Borides
containing 4d or 5d transition metals are among the most
common types of high hardness materials because of the high valence
electron density of the metals combined with short, covalent main
group bonding. Unfortunately, even though these compounds have outstanding
mechanical properties, most 4d and 5d transition metals are expensive
with low natural availability. Studying their 3d counterparts such
as Cr3B4 which has an experimentally measured
Vickers hardness of 26 GPa, may provide insight on the structure–property
relationship that can be used to develop earth-abundant, 3d transition
metal based high hardness materials. The origin of the mechanical
properties in Cr3B4 was therefore computationally
investigated using density functional theory.

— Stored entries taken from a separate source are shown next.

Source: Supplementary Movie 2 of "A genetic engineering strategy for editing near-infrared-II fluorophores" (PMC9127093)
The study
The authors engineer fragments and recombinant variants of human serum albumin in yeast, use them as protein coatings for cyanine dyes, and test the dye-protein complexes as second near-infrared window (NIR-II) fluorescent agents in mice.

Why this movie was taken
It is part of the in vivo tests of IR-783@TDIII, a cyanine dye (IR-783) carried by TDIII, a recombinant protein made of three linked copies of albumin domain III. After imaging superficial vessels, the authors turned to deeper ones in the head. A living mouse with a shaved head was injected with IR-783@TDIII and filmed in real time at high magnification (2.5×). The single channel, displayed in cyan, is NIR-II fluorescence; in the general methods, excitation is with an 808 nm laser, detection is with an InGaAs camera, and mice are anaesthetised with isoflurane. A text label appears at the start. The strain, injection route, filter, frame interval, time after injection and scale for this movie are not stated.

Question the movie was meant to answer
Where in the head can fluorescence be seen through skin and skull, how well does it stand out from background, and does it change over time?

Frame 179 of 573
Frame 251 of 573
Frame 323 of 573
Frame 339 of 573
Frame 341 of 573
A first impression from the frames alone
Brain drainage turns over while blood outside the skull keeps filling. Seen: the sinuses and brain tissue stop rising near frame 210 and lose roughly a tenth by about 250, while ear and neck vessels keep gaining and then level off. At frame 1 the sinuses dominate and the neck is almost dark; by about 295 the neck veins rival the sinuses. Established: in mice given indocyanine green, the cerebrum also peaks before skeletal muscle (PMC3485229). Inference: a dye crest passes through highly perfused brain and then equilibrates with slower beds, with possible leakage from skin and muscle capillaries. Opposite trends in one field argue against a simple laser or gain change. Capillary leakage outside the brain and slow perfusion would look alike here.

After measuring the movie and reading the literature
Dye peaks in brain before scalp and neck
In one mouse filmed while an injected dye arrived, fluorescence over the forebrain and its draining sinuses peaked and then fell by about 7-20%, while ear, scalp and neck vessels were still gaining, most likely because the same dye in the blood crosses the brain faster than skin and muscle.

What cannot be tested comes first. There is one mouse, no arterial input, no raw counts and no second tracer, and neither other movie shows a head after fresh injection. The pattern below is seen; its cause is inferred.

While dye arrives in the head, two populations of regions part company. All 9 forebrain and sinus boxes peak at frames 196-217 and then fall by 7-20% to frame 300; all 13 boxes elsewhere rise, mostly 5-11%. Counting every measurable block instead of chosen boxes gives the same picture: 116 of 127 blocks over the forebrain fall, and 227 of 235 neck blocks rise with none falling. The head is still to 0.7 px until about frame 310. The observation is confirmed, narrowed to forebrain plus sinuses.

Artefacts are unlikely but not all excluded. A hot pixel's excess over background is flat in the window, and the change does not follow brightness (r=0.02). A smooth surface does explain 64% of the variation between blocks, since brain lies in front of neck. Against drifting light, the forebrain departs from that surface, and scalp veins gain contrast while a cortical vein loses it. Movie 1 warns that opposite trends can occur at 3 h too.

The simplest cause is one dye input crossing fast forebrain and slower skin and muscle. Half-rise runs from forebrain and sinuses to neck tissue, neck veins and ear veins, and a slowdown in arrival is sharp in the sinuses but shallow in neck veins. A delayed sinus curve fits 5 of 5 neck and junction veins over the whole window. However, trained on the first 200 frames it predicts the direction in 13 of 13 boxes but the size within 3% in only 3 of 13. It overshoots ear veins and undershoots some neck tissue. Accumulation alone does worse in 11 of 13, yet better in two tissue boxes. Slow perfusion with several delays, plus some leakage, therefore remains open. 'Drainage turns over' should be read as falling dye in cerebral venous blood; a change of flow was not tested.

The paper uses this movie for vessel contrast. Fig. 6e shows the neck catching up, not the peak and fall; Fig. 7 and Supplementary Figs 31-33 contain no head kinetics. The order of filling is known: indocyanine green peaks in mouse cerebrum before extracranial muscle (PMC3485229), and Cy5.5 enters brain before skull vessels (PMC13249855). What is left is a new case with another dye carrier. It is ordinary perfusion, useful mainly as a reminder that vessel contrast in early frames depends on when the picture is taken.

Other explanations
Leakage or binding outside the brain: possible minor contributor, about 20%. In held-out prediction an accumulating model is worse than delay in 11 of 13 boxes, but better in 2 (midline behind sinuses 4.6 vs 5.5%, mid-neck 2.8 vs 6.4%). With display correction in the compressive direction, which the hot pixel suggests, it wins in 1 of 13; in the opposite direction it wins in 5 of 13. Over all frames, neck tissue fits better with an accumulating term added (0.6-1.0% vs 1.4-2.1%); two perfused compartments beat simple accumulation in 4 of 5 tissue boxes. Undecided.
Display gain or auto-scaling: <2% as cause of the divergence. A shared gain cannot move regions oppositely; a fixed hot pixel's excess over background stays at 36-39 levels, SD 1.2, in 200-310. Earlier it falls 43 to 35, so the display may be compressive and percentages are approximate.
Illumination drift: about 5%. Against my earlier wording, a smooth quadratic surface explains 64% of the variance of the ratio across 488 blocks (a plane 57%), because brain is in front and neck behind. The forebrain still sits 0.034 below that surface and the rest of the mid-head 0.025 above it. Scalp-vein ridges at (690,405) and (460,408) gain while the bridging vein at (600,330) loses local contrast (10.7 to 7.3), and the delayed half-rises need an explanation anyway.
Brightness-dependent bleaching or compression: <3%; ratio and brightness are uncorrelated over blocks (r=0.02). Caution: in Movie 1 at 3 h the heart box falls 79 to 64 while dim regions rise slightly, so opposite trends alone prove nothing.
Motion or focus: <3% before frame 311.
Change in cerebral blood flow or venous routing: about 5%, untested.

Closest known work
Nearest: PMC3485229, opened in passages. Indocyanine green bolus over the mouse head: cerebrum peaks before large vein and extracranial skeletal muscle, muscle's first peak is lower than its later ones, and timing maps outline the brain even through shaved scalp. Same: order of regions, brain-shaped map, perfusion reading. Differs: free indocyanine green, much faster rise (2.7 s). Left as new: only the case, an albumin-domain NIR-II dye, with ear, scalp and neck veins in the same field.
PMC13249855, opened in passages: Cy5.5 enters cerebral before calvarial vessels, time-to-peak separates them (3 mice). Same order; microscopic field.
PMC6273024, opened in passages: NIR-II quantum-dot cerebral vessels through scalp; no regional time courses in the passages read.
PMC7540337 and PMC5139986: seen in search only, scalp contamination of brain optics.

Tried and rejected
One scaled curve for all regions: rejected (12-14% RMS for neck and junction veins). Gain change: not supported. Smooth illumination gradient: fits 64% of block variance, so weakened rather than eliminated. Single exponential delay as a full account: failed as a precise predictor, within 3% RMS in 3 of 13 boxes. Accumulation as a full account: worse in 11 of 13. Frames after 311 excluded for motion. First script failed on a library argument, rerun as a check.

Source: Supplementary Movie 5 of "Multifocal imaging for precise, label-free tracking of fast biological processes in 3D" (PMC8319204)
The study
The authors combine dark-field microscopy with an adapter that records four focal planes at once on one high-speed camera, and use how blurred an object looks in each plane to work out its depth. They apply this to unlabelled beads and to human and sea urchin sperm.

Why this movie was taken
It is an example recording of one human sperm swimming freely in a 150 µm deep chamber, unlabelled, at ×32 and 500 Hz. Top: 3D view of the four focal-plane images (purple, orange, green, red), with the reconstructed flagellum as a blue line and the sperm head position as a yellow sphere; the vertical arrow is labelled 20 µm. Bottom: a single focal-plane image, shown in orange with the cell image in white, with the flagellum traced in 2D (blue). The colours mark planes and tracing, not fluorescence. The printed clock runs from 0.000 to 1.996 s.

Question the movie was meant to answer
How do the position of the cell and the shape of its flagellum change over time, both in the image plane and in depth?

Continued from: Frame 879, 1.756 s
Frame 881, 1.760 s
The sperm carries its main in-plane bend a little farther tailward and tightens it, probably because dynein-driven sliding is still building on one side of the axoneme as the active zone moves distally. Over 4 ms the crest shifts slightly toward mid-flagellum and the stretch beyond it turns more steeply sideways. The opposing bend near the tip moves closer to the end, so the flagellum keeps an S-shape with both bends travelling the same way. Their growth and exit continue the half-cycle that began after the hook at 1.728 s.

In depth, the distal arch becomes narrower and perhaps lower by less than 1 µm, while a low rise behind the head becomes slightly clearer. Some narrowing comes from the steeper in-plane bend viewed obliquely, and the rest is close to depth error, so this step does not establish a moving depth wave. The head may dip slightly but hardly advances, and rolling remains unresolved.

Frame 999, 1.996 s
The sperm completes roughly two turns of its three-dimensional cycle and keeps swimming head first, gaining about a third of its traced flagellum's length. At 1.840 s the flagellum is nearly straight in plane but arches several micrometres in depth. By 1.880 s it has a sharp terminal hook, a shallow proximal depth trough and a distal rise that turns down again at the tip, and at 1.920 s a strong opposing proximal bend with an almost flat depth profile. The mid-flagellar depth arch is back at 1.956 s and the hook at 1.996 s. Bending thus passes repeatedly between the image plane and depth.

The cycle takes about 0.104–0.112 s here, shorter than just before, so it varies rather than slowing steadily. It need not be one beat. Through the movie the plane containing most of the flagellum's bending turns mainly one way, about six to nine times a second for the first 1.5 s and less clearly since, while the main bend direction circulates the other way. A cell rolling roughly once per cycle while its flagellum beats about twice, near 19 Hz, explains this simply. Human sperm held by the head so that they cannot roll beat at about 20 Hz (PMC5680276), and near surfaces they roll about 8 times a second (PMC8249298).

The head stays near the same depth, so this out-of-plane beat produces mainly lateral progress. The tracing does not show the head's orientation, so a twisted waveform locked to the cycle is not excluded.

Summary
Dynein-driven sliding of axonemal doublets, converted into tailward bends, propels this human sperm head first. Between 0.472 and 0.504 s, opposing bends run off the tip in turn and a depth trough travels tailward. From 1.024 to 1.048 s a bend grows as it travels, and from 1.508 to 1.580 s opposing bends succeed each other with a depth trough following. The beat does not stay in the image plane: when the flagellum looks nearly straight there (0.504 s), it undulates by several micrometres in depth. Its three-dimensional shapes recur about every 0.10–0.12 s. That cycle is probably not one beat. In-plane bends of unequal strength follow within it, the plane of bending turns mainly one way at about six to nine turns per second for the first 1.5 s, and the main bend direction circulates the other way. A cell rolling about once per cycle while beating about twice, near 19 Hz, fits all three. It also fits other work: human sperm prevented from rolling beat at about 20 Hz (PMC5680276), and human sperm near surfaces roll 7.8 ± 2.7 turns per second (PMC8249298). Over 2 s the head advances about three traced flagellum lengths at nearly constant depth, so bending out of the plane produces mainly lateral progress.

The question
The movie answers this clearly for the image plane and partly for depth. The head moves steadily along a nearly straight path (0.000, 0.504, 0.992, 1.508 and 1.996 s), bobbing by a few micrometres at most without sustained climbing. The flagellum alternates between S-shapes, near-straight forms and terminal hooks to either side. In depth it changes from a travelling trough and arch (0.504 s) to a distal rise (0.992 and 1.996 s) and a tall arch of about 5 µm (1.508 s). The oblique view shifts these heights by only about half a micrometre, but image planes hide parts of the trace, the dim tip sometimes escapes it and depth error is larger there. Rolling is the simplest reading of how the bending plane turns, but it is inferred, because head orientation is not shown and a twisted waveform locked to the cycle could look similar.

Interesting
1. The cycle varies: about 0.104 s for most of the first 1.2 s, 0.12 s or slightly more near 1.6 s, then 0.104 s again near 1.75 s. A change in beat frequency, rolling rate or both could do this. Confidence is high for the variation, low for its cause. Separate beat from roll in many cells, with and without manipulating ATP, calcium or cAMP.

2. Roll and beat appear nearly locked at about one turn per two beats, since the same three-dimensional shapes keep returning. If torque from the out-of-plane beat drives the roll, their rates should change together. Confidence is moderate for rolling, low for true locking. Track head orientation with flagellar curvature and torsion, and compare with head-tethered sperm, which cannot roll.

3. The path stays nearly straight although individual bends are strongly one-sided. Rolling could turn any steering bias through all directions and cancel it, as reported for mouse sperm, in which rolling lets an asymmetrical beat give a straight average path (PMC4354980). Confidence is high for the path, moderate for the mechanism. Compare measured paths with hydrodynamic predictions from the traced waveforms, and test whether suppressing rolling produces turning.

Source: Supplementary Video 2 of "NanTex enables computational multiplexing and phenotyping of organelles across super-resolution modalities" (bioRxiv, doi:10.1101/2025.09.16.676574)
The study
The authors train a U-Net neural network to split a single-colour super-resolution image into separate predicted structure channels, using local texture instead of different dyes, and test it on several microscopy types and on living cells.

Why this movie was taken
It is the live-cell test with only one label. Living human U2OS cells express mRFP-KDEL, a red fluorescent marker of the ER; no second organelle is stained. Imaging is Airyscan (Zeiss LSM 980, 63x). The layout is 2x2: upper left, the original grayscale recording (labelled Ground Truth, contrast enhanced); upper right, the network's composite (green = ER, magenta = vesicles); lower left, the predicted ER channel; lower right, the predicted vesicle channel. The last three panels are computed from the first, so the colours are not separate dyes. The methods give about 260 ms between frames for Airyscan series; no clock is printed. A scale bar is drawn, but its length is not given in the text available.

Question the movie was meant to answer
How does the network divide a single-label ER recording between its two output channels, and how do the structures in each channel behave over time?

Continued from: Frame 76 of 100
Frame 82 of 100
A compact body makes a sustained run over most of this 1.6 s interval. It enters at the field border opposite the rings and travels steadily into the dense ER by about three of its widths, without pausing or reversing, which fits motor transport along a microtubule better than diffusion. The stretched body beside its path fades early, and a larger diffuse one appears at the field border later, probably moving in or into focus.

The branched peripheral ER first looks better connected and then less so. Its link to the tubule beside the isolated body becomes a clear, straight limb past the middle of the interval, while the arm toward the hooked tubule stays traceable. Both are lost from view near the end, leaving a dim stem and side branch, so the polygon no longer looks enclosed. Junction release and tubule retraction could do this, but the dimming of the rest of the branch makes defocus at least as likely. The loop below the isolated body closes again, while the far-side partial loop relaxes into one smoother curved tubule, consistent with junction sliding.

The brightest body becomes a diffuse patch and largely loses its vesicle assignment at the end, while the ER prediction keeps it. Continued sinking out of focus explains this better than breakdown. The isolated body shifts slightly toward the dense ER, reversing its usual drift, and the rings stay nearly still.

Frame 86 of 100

The changes in bonding
as a function of composition were analyzed through crystal orbital
Hamilton population calculations and revealed that the bonding in
Cr3B4 could be optimized by changing the valence
electron count via vanadium substitution. The calculations also verify
that as the bonding states are optimized, the mechanical properties
are improved. Further influencing the bonding by introducing Ti across
the hypothetical “V3–x
Ti
x
B4” solid solution shows
significant deterioration of the mechanical properties as the occupied
bonding states are depleted. These results prove the relationship
between bonding and intrinsic mechanical properties and indicate that
bonding optimization through elemental substitution is an effective
approach to tailor the properties of structural materials.